Work instructions: Below are the records; give again exactly the line with "Frame 141 of 330", the line with "Frame 219 of 330", and each line that lies between them, and nothing besides.
======== Data provided
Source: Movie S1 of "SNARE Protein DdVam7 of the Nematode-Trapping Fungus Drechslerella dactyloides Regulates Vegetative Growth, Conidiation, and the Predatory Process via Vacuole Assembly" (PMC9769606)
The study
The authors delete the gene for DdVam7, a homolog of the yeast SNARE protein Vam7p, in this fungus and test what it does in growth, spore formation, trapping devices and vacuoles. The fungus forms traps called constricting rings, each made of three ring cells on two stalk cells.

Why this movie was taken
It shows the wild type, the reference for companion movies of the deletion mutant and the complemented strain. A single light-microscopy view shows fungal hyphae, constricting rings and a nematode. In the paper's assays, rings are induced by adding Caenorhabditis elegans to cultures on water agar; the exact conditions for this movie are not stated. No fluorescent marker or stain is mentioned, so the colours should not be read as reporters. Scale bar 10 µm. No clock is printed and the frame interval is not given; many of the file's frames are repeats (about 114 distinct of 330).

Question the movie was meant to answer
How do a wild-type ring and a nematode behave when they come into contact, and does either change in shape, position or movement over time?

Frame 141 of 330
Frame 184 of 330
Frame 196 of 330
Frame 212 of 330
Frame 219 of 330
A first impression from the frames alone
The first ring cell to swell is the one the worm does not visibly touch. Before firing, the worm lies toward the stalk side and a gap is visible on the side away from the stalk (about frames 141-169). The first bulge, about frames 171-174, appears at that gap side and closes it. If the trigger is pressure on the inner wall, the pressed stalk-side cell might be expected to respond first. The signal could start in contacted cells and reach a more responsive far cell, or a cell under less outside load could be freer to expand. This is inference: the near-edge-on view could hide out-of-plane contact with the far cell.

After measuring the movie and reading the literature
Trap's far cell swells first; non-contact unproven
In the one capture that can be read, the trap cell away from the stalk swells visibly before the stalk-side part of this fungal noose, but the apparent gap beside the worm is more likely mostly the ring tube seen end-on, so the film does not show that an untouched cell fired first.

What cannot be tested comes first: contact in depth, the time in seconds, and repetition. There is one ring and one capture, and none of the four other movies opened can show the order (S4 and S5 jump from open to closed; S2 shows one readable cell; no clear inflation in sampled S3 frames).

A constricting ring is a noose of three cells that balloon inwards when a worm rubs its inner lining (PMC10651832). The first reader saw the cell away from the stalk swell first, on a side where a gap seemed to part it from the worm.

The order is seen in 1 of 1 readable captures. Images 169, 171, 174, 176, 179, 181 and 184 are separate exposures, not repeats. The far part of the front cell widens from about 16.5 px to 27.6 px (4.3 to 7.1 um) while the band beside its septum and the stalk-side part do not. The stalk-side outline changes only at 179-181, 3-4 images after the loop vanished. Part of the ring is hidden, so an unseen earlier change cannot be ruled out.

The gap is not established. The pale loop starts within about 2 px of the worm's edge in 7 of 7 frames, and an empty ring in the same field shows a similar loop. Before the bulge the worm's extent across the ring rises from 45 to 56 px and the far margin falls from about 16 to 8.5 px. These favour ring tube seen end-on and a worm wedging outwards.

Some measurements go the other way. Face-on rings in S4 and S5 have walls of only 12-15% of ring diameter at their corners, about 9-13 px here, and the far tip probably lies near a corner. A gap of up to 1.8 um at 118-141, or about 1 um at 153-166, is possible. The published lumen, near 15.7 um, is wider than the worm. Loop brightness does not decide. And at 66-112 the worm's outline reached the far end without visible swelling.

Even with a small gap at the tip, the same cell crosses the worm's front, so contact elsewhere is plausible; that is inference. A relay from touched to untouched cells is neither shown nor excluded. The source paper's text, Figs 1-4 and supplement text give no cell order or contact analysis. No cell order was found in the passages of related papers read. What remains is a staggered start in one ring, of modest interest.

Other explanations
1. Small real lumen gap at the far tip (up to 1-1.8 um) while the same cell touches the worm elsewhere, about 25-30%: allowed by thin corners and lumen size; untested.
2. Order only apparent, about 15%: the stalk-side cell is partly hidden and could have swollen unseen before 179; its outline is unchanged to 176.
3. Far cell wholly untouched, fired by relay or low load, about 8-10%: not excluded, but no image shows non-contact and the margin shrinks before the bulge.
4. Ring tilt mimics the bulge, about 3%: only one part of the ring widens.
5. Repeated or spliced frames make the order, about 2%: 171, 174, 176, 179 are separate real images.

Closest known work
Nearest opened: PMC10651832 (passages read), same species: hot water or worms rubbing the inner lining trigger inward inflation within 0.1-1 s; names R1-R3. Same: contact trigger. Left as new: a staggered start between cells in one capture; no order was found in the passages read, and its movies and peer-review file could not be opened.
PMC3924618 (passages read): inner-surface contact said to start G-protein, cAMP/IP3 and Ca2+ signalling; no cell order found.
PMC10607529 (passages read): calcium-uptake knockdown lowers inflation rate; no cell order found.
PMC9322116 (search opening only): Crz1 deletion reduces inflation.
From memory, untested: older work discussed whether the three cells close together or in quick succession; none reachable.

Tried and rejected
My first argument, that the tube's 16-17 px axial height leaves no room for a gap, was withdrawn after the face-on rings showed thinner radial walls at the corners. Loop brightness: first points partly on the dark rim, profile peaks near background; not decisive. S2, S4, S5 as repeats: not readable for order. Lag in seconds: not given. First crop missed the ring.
================
Result for this exercise:
Frame 141 of 330
Frame 184 of 330
Frame 196 of 330
Frame 212 of 330
Frame 219 of 330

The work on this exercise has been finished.